I brush another hair out of my eyes. It's three a.m. I should be asleep, like my mom and dad, but I'm not. The breeze whispers by, keeping time with the running current beating against the side of the boat. I hear the splish-splash to the right and left of me. It's not rain, just my neighbors jumping around in the water. I've counted more than 20 shooting stars tonight, as I lay cuddled with my blanket, using my favorite teddy bear as my pillow. But this time, I didn't make any wishes. Most fourteen-year-olds do nothing but make wishes. Not me. But that's because I already got my wish. It took five years and many letters to Santa, but it came true.
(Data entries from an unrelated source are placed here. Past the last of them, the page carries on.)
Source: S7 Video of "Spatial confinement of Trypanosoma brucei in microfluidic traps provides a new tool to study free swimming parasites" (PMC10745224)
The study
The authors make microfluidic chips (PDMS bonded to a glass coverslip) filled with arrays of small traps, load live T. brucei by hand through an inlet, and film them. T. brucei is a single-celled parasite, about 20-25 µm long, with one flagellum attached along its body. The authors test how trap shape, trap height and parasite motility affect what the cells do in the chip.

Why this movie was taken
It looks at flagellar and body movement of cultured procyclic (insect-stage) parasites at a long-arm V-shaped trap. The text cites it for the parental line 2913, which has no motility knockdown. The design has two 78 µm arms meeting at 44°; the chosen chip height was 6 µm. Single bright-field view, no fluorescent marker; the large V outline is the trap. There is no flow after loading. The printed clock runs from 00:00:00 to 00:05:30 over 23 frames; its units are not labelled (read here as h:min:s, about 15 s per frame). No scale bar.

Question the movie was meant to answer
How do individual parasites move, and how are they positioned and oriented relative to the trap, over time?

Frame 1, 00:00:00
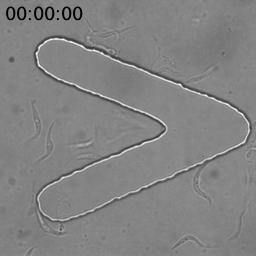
These are procyclic *Trypanosoma brucei*, slender cells held in shape by a corset of microtubules under the membrane. From other work, the single flagellum emerges near the posterior end and runs attached along the body to a free anterior tip. Waves usually travel from tip to base, pulling the cell forward flagellum-first and twisting its body; reversed, base-to-tip waves let it reorient. The experiment asks how these swimmers behave beside a V-shaped PDMS wall in a shallow chamber. With no flow after loading, sustained travel would have to come mainly from the parasites themselves.

The parasites are scattered around the V, with none clearly visible inside its arms, which are probably solid PDMS. Two lie side by side across the mouth of the pocket, and two more lie within it, one of them close to the lower arm. Deeper in, faint streaks converge toward the inner apex: probably further parasites out of focus at another depth, so the V may already hold some cells. Outside, one parasite curves around the lower arm's rounded end, another touches that arm's outer wall with one end, and several cluster along the upper arm. Their bent, tapering bodies fit flagellar beating, but one still frame cannot show motion, swimming direction or whether contact with the wall lasts.

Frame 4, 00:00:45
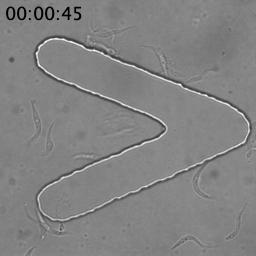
Most of these parasites are flexing in place rather than swimming away. In other work, free procyclic cells make net progress of about 4–5 µm/s along paths traced at roughly 20 µm/s (PMC9536576), enough to leave this view within 45 s. Here the pair at the pocket mouth keep their positions while the inner cell's slender lower end sweeps sideways and then is no longer distinct. The parasite on the lower arm's outer wall swings its free end while its other end stays at the wall, and the arched cell below the trap hardly changes. Adhesion to glass or PDMS, or confinement by the low ceiling, probably holds them against flagellar force.

Two cells reposition more. Along the upper arm, a blurred, coiled parasite extends by 30 s, one end at the wall and a thin end, probably flagellar, bent outward. In the pocket, the brighter parasite tilts toward the apex by 15 s and leaves its place by 30 s, when the blurred shapes nearer the apex look denser. It may have swum in to join them, though its identity is uncertain. Those shapes stay in the inner half of the pocket and lie roughly along it, shifting between frames as beating cells would. Frames 15 s apart cannot resolve individual beats or wave direction.

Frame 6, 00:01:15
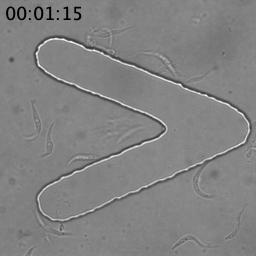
The parasites are still beating without much travel, but one seems to have broken away. At the lower arm's rounded end, two cells overlapped. One of them swings its thin end outward by 1:00 and is gone by 1:15, leaving the parasite that curves along the wall. It probably swam off or out of focus, so contact with the trap need not be permanent.

At the pocket mouth both bodies stay put while their thin lower ends, probably the free flagellar tips, change curvature. The inner cell's tip is distinct again, so its earlier fading was probably movement out of focus. The cell on the pocket side of the lower arm now bends a thin end toward the wall. These patterns suggest that bodies are held while flagella remain active.

Between 1:00 and 1:15, the upper-arm parasite arches and shifts its wall-side end toward the V's point, lying closer to parallel with the wall. Blurred shapes in the pocket keep rearranging, with a curved one now nearer the apex, but none can be tracked as one cell.

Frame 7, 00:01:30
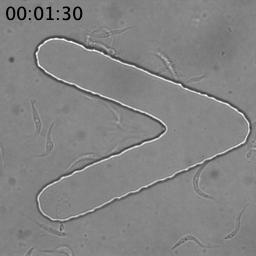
Free swimming and tethered beating are going on side by side. A curved parasite has appeared below the lower arm's rounded end and another slender one at the mouth-side edge of the view, so some cells are moving through the chamber. With no flow, they probably swam in. The lower one could be the cell that left the arm's tip earlier, but a 15 s gap cannot establish that.

At the rounded end itself, the parasite that had wrapped around the wall has peeled off along half its length and lies nearly straight, so its curve was held only while it pressed or stuck there. Inside the pocket, a parasite now lies against the upper arm's inner wall, its tapered end along the wall and its thicker end angled into the pocket. It may have swum in from the mouth or come from the blurred group, which is still there nearer the apex, so cells in the pocket can move and turn.

Elsewhere the bodies mostly stay put. The mouth pair's thin ends change again, the cell on the lower arm's pocket side arches along the wall, and the looped shape outside the upper arm has collapsed toward it. Flagellar force is therefore probably bending these cells more than moving them.

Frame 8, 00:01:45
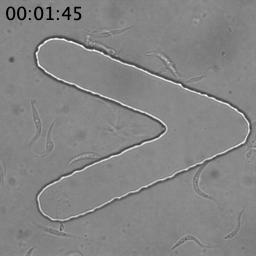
The parasite at the upper arm's inner wall did not stay there, so touching the trap does not by itself hold a cell. Within 15 s its distinct outline has gone, leaving faint streaks that meet mid-pocket. It probably turned away from the wall and partly out of focus, crossing the ends of the cells nearer the apex. Those cells remain as streaks between the crossing and the apex, so several bodies probably overlap here, without showing attachment to one another.

The curved parasite below the lower arm's rounded end has also mostly gone, leaving a faint arc at the edge of view, which fits a free swimmer passing through. The slender cell at the mouth-side edge is still present, a little farther along.

The held cells keep beating: in the mouth pair, the outer cell's thin end now extends and curves below its body, and the upper-arm parasite's outer thin end bends sharply aside. The cell at the rounded end stays straight, clear of the wall along its outer half. The cell on the lower arm's outer wall lets its thin tip swing out a little, while the arched cell below the trap barely changes, so activity differs between neighbours, or their beats fall between frames.

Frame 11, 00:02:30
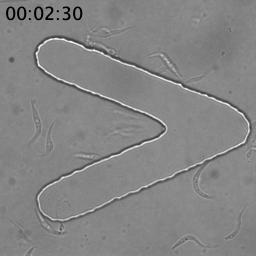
One parasite is now travelling, slowly, while its neighbours stay held. The slender cell at the mouth-side edge appears farther along in each frame, moving toward the lower arm's rounded end. If it is one cell, it covers about a body length in 45 s, roughly 0.5 µm/s and well below typical procyclic swimming speeds. Its smooth, even-paced path argues against frequent turning; drag on the glass, weak beating or slow residual drift could all explain the pace.

At the rounded end, the straight parasite swings its outer half back between 2:00 and 2:15 and again lies bent around the wall, where it remains at 2:30. Its flexible body follows the curve, but pushing into the wall and adhesion would look alike. The cell on the lower arm's pocket side repeatedly arches and straightens about an end that stays at the wall, strengthening the case for a local anchor.

In the pocket, a parasite stands across the space at 2:00, then is no longer distinct. Behind it, the blurred bodies keep to the inner half of the pocket and lie along it, fanning back from the apex at 2:15 and 2:30. The converging walls probably keep them there and align them, although their swimming direction is unresolved.

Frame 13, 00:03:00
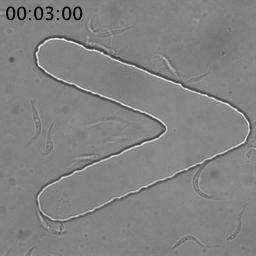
The parasites in the inner pocket keep bending but stay there: streaks occupy the half nearest the apex at both 2:45 and 3:00. A long, faint body bows one way along the pocket at 2:45, and a similar shape arches the opposite way at 3:00, while a second streak stays near the lower arm's wall. If the bowed shape is one cell, the reversal fits a flagellar wave flexing the whole body; two crossing cells remain possible. The neat fan of 2:30 has loosened, yet the bodies still lie mostly along the pocket, so the walls probably limit how far they can turn without holding them still.

The slender traveller passes the lower arm without being caught. At 2:45 a similar cell lies farther along, below the rounded end, and by 3:00 it is no longer distinct. It probably swam out of view or focus.

Held cells remain active: above the upper arm, one cell's thin end now bends sharply away from the wall, and the mouth pair's inner cell hooks its lower end while its body stays put. The cells at the rounded end and on the lower arm's outer wall barely change.

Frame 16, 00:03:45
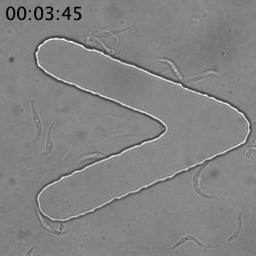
One parasite now seems to be working its way out of the pocket while others stay behind near the apex. A slender body slants away from the upper arm's inner wall at 3:15, lies across the lower side of the pocket at 3:30, and by 3:45 only a faint streak remains nearer the mouth. If these are one cell, it reoriented between frames and advanced by roughly half a body length per 15 s, slow net progress that fits frequent turning. At 3:15 and 3:30 at least two other streaks lie deeper, along the pocket, separate from this body, and fainter ones persist at 3:45. Cells nearer the mouth may therefore come and go while those between the converging walls remain.

Anchored cells still generate force. Outside the upper arm, two parasites meet the wall almost at one point: one arches its outer end over progressively, and the other bends its free end at 3:45. In the cluster farther along that arm, a body that had lain against the wall pivots away by 3:45, keeping one end near the wall. The cell on the lower arm's pocket side arches again. The mouth pair and most outer cells barely move, so holding outlasts several minutes.

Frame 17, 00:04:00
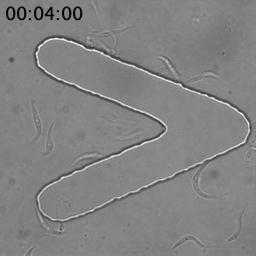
The parasite outside the upper arm straightens while its wall-side end stays put, so the arching that built up earlier was reversible bending, not a step toward detachment. Its outer end, folded over at 3:45, is now only slightly hooked, and its thin tip has probably tilted out of focus. The neighbour meeting the wall beside it keeps a bent free end. An anchored body flexed by its flagellum and springing back through its elastic microtubule corset would look like this, though frames 15 s apart cannot separate active beating from recoil.

In the pocket, the streak near the mouth is gone and several curved streaks now lie nearer the apex. The suggested escape is therefore unconfirmed: that cell may have left, lost focus or turned back. The cell on the lower arm's pocket side arches more fully, its thin end curving toward the wall. A slender parasite appears beyond the upper arm, probably a swimmer arriving, while the mouth pair barely changes.

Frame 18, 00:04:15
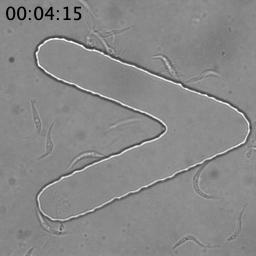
The anchored parasite outside the upper arm is bending again: its outer end, almost straight at 4:00, now folds sharply aside. Straightening followed by renewed bending favours continued flagellar beating over elastic recoil alone. Its wall-side end also looks rounded and slightly back from the wall, so the hold may be a loose pivot or lie on the glass rather than the PDMS, though tilt could produce the same view.

In the pocket, the crossing streaks give way to one clearer arched body near the upper arm's inner wall, with a fainter streak beside it. A cell has probably rolled or risen toward focus, still short of the apex.

The newcomer beyond the upper arm now stretches to the cells clustered there, and one of those straightens toward the wall. Whether they touch or merely overlap is unclear. At the mouth, the inner cell's thin end swings outward and the outer cell's fades, while both bodies stay held.

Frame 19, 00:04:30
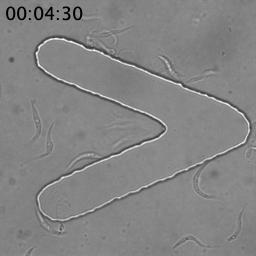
The newcomer beyond the upper arm is not attached to the cells clustered there: within 15 s its long body no longer reaches them, and a short, faint streak now lies clear of the group, partly beside the printed clock. This is probably the same parasite swung round and slightly out of focus, so its apparent contact was brief or just overlap. One clustered cell loses its straight, distinct outline beside a persistent loop, which fits a body tilting in place.

At the mouth, both held parasites now extend thin ends away from the apex, the inner one's reaching much farther out. If these are the free flagellar tips, tip-to-base waves should pull the cells out of the pocket, yet neither body moves, so the hold still exceeds that force.

In the pocket, the arched body gives way to faint streaks mid-pocket and another beside the lower arm's wall, fanning back from the apex. Cells there are probably rolling or changing depth as they beat, without leaving the inner half of the pocket. Outside the upper arm, the anchored parasite's folded end is no longer distinct, through unbending or tilting out of focus.

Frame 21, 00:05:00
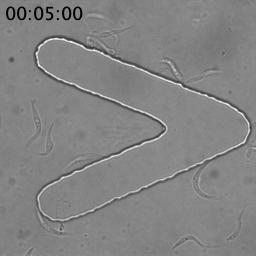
The held parasites keep flexing, and none has been freed. Outside the upper arm, the anchored cell folds its outer end over sharply at 4:45, then partly unfolds by 5:00. This third visible bend strengthens the case for continuing flagellar beating. At the mouth, the inner cell's long thin end swings sideways and then shortens to a small hook, probably by curling or tilting out of focus, while the outer cell's end sweeps outward. Both bodies stay in place.

In the pocket, the separate streaks give way at 4:45 to one long arched body curving toward the lower arm. By 5:00 this body is no longer distinct, but very faint lines still fan back from the apex, so cells probably remain there at another depth. The cell on the lower arm's pocket side also fades without moving away; its neighbours stay sharp, so it has probably tilted or changed depth.

Beyond the upper arm, the newcomer's streak becomes a wavy body at 4:45 and a clearer arc by 5:00, close to where it lay before. It is beating near the clustered cells without being pressed against the wall.

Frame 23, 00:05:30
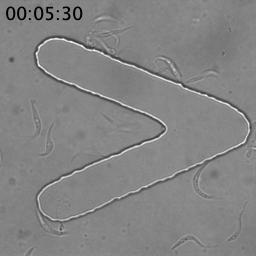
The movie ends with most parasites held but still beating, and with several still moving in the inner half of the pocket. Outside the upper arm, the anchored cell straightens by 5:15, then curls its outer end into a broad hook by 5:30, repeating its bending about the same wall-side end. The newcomer beyond that arm reverses its curvature and then bows back without leaving, so it is probably flexing nearby.

At the mouth, the outer cell's thin end sweeps aside and fades while both bodies hold position. In the pocket, faint lines fan back from the apex at 5:15, and a short slanted streak lies a little farther out at 5:30, so cells there keep turning or changing depth. The cell on the lower arm's pocket side fades further while neighbours stay sharp, which fits its own tilting.

Two kinds of holding now seem likely. Cells on the glass and outer walls keep fixed positions, as adhesion or tight confinement would produce. The inner-pocket group keeps rearranging yet has been present within about a body length of the apex in every frame, as expected if the converging walls retain active swimmers.

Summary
Each *T. brucei* cell is propelled by a flagellum attached along its flexible, microtubule-supported body. In other work, tip-to-base waves pull it forward and reversed waves reorient it. Here most parasites beat without travelling. Those on the glass and outer walls are probably held by adhesion, or by the low ceiling. The mouth pair keeps its place from 0:00 to 5:30 while its thin ends repeatedly change curvature. Outside the upper arm, a blurred, coiled cell extends by 0:30, then bends about its wall-side end, folding and straightening repeatedly between 3:15 and 5:30.

In the inner half of the pocket, a group of blurred parasites stays within about a body length of the apex throughout, lying mostly along the pocket and rearranging in every frame. A few other cells move. One disappears from the lower arm's rounded end by 1:15, a probable swimmer appears below it at 1:30, and another advances past it from 1:30 to 2:45 at roughly 0.5 µm/s. A long body appears beyond the upper arm around 4:00 and probably stays. Nearer the pocket mouth, one cell may join the inner group by 0:30 and another may leave at 3:15–3:45, both unconfirmed.

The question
Partly answered. Most parasites stay where they began, on both sides of the V and away from it, and move mainly by bending; compare 0:00, 1:30, 3:00, 4:15 and 5:30. Orientations vary outside: one cell wraps around the rounded end, peels straight at 1:30–2:00 and wraps again by 2:15, others meet walls end-on, and the mouth pair lies across the opening. Inside, the apical group fans back from the apex and lies within about 30° of the pocket's axis in most frames; a cell crossing it disturbs this at 1:30–1:45. This group fits retention of active swimmers by the converging walls, as in the companion movies of parasites trapped in the corner of the V. How these cells arrived is not shown, and one cell meets the upper inner wall at 1:30 but leaves it by 1:45, so contact alone need not hold a cell. Frames 15 s apart and cells at different depths leave wave direction, cell number, swimming direction and many identities unresolved.

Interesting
1. Two kinds of holding may coexist. The arched parasite below the trap hardly moves despite touching no V wall, so glass adhesion or vertical confinement may hold cells, whereas the apical group stays localized while moving constantly. The contrast is clear; the causes are uncertain. Comparing coated and uncoated glass at several chip heights, with and without a V, would separate these.

2. Activity differs between neighbours. The cell on the lower arm's outer wall swings its tip until 0:45 and again slightly around 1:45–2:00, then keeps nearly one curve from 2:30 to 5:30, while the upper-arm cell keeps bending. It could be jammed, stuck along its length or losing viability. I am fairly sure of the difference, though missed beats could exaggerate it. High-speed imaging with a viability dye would test this.

3. Two cells outside the upper arm meet the wall almost at one point, outer ends free. They may share a sticky site. Late-dividing daughters are less likely: in procyclic cells the last bridge usually joins the posterior end of the old-flagellum daughter to the side of the other, while joining end to end is typical of bloodstream forms (PMC4159584). Confidence is low because the early coiled view hides any link. DNA staining, a flagellar marker and longer imaging could decide.

Earlier, my mom was upset with my dad that the air conditioning wasn't working, but it has never bothered me. How could it? I sleep on top of the boat, so I'm always cool and content. Yep, that's right, folks. For the first seven months of my fourteen-year-old life I lived with my mom and dad on a boat. And let's get this straight: we are not talking a yacht or a sailboat, just a small cabin cruiser, which is even smaller when three people have to live in it with no doors between them (except in the bathroom). But when your dream comes true, you don't care much about anything else, not even air conditioning.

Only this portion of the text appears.